Despite these challenges, the experiment continues and the April 2025 transition to exclusive legal supply represents the most significant step. The next 4 years of data will determine whether the model is viable at scale.
The D66 Coalition and What Comes Next
The experiment’s political context has shifted dramatically. Following the February 2026 coalition formation, the Netherlands is governed by the most cannabis-reform-friendly government in its history. D66, the social-liberal party that has long championed cannabis regulation, leads the coalition, with Rob Jetten serving as formateur.

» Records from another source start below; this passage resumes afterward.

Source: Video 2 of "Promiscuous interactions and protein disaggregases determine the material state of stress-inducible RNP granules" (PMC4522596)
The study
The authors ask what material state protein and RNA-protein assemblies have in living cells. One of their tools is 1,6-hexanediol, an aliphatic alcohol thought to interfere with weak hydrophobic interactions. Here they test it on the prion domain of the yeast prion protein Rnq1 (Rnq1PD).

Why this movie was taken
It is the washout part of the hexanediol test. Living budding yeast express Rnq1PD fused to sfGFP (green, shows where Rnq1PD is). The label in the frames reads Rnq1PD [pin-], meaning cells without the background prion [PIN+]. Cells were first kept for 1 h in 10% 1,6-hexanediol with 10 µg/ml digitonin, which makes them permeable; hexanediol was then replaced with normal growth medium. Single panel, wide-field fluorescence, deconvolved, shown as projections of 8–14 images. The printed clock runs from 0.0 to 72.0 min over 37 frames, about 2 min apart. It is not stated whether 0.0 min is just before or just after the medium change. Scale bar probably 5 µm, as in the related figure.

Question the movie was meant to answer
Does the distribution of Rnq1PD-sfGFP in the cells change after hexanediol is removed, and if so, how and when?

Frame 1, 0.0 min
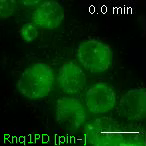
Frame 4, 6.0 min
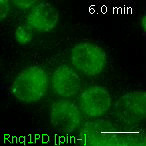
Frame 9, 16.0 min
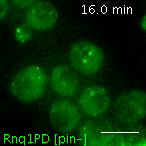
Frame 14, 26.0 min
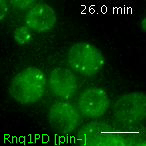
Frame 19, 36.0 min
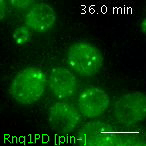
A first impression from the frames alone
The dispersed pool may fall in the smallest cell as it gains one dominant focus, unlike in the other cells. Seen: at 0-16 min the small cell is filled with haze about as bright as its neighbours'. From about 58 to 72 min it is a dim ring or patch beside one very bright focus, while haze in the central-group cells stays the same or brightens. Established: in simple phase separation, protein above a saturation level goes into assemblies and the pool settles near that level, whereas an amyloid-like or solid sink can draw it lower. Inference: this cell may run as a nearly closed system in which a large focus draws down a small volume, while larger cells refill their pool by synthesis or start further from their limit. This would qualify the notes' general statement that growth of foci does not deplete the pool. It is a visual estimate, and a small cell drifting in depth or deconvolution darkening around a bright spot could imitate it.

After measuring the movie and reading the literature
Tiny cell's background glow fails to rise
While one bright protein clump grows in the smallest yeast cell, its scattered glow stays about level or dips by too little to be sure of, whereas the glow of its five measured neighbours rises, and one cell cannot show that its supply was used up.

The first reader thought that in the smallest cell the dispersed haze is used up as one focus takes over. The tests do not establish a fall. In this cell haze drops 4-8% between the first and last nine frames, or 12% with masks matched in direction, but it does not decline steadily: it first rises, then drops. Between 10 and 14 of 37 circular shifts of the series give as large a drop, and haze does not track focus brightness frame by frame; the correlation I reported before was built in by the subtraction. A dark vacuole alone moves early haze between 62 and 87, depending on where one looks; the late value is 60. The cell is also not left dim, being close to two central cells.

What stands is a contrast. One focus does come to dominate from 58 min, with about threefold excess light. Haze in this one cell ends no higher than it began, while it rises in 5 of 5 other cells (x1.12-1.28) and in 40 of 40 small-cell-sized patches in them. A fixed-threshold mask gives smaller rises, one cell being level, and patches in two cells include glow from their own foci. A sham focus adds glow rather than darkness, so simple glow would hide a fall, but deconvolution artefacts cannot be imitated this way.

The cause is untested. Ordinary condensation could hold the pool level here while synthesis from the GPD plasmid raises it elsewhere. Vacuole position and chance fluctuation remain nearly as likely. Cell size shows no trend across six cells, and two cells with larger foci did not lose haze. No result calls for a solid sink. Frames are maximum projections of deconvolved stacks, and the focus nears saturation, so protein cannot be budgeted.

The experiment is filmed once for this protein. Video 1, its reverse, is indecisive because focus-free cells brighten too. Figure 1E shows foci with remaining haze after washout; the passages I read report re-formation only. The nearest paper, on Ede1 in yeast (PMC9064294), shows a pool held constant by condensates. What is left here is a possible single-cell example. It needs raw stacks of many small daughters with synthesis blocked.

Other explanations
1. Vacuole or geometry, with ordinary fluctuation (about 38%). For: direction alone moves early haze over 62-87; 10-14 of 37 circular shifts give as large a drop. Against: matched masks still give -12%, and it does not explain the neighbours' rise.

2. Deconvolution darkening, or early unresolved grains counted as haze (about 10%). For: processing; stricter removal of bright pixels shrinks the drop from 4.4 to 1.9 units. Against: a sham focus adds glow, though a sham cannot imitate deconvolution.

3. Neighbours' rise partly glow from their own foci. True of 'top' and 'left' patches; UL and low, with few or small foci, also rise. It lessens the contrast but does not remove it.

4. Drift or focus loss (about 3%): edge width 3.4 to 4.2 px vs 3.4 to 3.9 px in its neighbour, noisy; position steady.

5. Solid sink, or a small closed volume drawn below saturation (about 4%). No saturation level or exchange measured. Size: haze change against cell radius in 6 cells gives rho 0.12 (p=0.83), and -0.56 (p=0.32) in the 5 larger, so no size trend. [pin-] Rnq1PD is SDS-soluble, ThT-negative, hexanediol-sensitive in the paper.

Display change or bleaching: unlikely, since neighbours brighten in the same frames over a steady black level.

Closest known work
Nearest, PMC9064294 (opened): in yeast the cytosolic level of Ede1 is held constant by hexanediol-sensitive condensates as total rises. Same: condensates and diffuse pool in yeast. Differs: another protein, no washout, no small-cell comparison. Left as new: only a single-cell example with Rnq1PD during re-formation, where haze stays level in one small cell and rises in five others.
PMC9246132 (opened): theory; growing structures deplete a limited pool and scale with cell volume. No Rnq1 data.
PMC8289413 (opened): modelling; free pool clamped for one component, not for mixtures.
PMC10023653 (opened): TDP-43 assemblies deplete free nuclear TDP-43 in human cells; mutant trapping.
PMC11736011 (opened): Sup35 prion-domain condensates in [pin-] yeast, hexanediol-soluble; no pool measurement in the passages read.

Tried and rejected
Whole-disc median: no fall, contaminated by glow. Fixed-threshold masks: unequal between frames and give smaller rises in neighbours. Frame-based Mann-Whitney and the -0.56 correlation: withdrawn after circular shifts and a decoupled correlation. Size trend over 6 cells: none. Mass balance: not usable with maximum projection and saturation. Edge-width focus test: too noisy to be more than a weak check. Video 1 as mirror: focus-free cells change too. Cell 'mid' left out of the final comparison (its background ring holds neighbours' light, and its disc slid onto 'left' late); in a check its haze went x1.06 or 1.03.

D66 has historically advocated for:
- Full legalization and regulation of the cannabis supply chain
- Treating cannabis policy as a public health issue rather than a criminal justice issue
- Expanding the experiment to more cities if results are positive
- Ending the front door / back door paradox permanently
This is a dramatic change from previous coalitions. The VVD/CDA/ChristenUnie governments that preceded this coalition ranged from skeptical to actively hostile toward coffeeshop culture. The wietpas debacle of 2012 was driven by these parties.
If the experiment produces positive results under a sympathetic government, the path to full legalization becomes politically viable for the first time. The Netherlands could transition from tolerance to actual legal regulation — potentially resolving the 50-year-old paradox that has defined Dutch drug policy since 1976.
For tourists, the experiment is mostly invisible. The coffeeshops you visit in Centrum, Jordaan, and De Pijp are not part of the experiment and continue operating exactly as before. But the outcome of this experiment may determine whether the coffeeshop system survives, evolves, or is eventually replaced by something entirely new.
The experiment only affects coffeeshops in Amsterdam-Oost and 10 other cities. The vast majority of Amsterdam coffeeshops — including all the famous locations in Centrum, Jordaan, and De Pijp — are not part of the experiment and operate exactly as before. You will not notice any difference during your visit.